**Task**
Tally the lines of the data below that contain the string "Source". Give the tally and nothing else.

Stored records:
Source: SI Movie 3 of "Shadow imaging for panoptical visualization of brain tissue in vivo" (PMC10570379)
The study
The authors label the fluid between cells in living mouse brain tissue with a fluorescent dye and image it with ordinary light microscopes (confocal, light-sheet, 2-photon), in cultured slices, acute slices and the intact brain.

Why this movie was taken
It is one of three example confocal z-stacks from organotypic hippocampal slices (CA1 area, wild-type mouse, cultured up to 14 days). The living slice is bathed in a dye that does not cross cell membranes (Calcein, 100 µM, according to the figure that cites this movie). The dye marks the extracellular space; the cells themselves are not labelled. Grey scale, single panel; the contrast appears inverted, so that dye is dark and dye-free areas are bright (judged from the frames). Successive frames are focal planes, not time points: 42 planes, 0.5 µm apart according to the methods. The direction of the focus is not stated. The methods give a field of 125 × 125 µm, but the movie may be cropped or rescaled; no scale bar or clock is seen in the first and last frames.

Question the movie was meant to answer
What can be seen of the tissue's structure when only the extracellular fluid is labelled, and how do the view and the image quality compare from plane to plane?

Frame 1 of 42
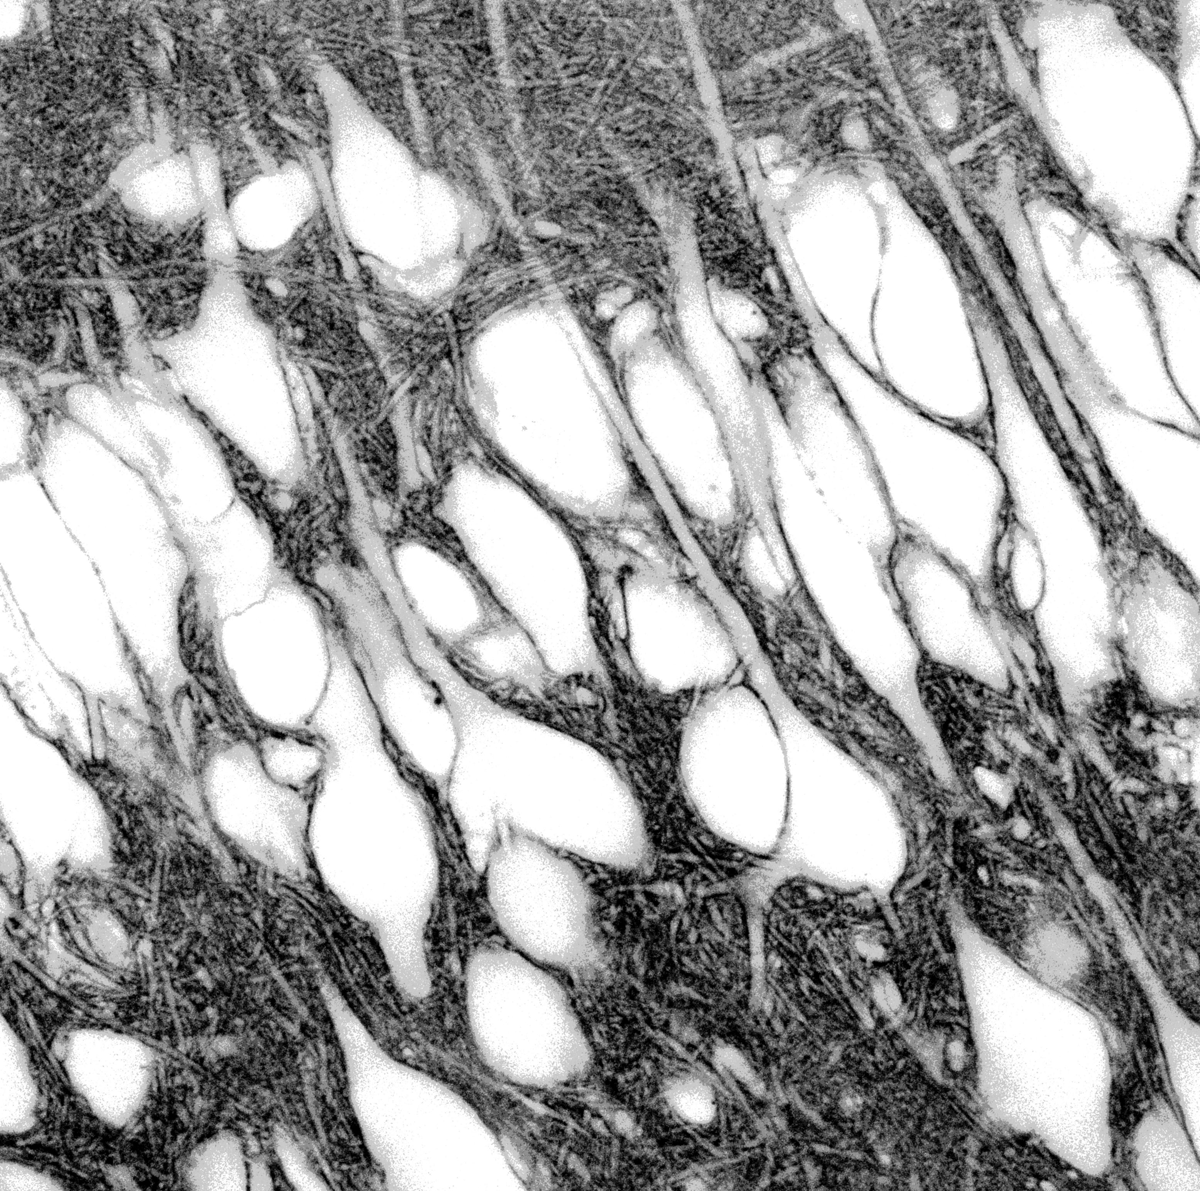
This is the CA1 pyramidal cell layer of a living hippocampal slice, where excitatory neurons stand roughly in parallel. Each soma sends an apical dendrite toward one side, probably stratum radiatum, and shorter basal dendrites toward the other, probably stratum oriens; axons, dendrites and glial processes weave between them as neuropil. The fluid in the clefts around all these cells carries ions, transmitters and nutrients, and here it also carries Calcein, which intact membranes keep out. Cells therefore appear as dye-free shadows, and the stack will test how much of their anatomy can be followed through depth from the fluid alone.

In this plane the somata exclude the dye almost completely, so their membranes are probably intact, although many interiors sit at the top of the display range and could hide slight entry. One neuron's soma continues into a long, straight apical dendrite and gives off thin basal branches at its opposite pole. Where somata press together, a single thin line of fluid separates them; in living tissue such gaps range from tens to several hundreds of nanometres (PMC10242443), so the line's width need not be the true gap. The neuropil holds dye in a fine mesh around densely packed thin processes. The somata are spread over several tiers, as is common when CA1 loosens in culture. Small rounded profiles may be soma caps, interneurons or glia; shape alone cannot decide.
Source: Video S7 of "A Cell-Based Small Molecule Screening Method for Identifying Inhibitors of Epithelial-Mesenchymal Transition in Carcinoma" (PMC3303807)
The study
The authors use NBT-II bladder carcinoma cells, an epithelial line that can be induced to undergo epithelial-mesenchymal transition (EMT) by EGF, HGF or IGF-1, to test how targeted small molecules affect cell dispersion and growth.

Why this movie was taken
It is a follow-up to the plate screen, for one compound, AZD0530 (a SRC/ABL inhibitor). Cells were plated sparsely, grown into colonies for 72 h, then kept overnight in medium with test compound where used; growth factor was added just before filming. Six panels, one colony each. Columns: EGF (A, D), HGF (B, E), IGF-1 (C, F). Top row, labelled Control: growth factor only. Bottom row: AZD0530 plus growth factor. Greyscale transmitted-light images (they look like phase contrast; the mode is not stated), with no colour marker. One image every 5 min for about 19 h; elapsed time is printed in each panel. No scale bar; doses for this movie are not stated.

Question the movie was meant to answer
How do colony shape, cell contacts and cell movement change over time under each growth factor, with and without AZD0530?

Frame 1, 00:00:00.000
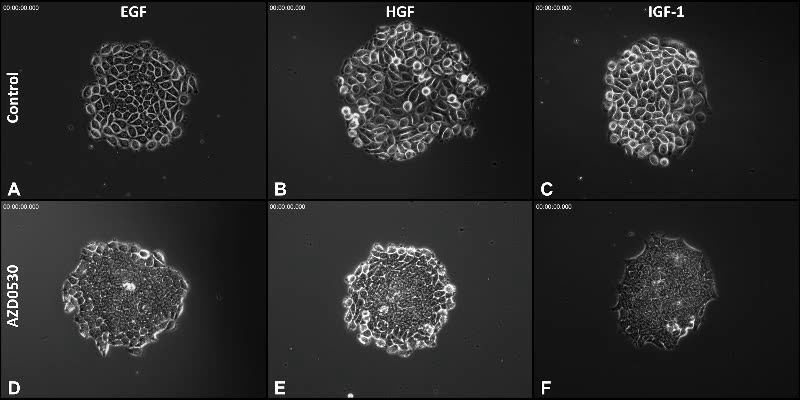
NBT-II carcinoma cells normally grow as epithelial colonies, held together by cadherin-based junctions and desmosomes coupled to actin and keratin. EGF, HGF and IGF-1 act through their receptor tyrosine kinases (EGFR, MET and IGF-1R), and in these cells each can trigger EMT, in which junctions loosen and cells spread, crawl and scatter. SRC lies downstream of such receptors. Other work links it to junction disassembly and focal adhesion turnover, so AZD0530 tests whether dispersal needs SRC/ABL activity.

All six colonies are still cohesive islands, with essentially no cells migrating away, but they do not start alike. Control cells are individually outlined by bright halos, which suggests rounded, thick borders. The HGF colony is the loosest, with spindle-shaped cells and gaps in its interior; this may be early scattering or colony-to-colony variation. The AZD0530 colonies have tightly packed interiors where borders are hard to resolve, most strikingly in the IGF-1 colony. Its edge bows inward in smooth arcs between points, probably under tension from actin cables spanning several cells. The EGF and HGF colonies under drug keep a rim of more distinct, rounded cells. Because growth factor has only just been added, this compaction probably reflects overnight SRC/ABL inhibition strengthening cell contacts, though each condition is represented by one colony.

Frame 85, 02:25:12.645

**Task result**
2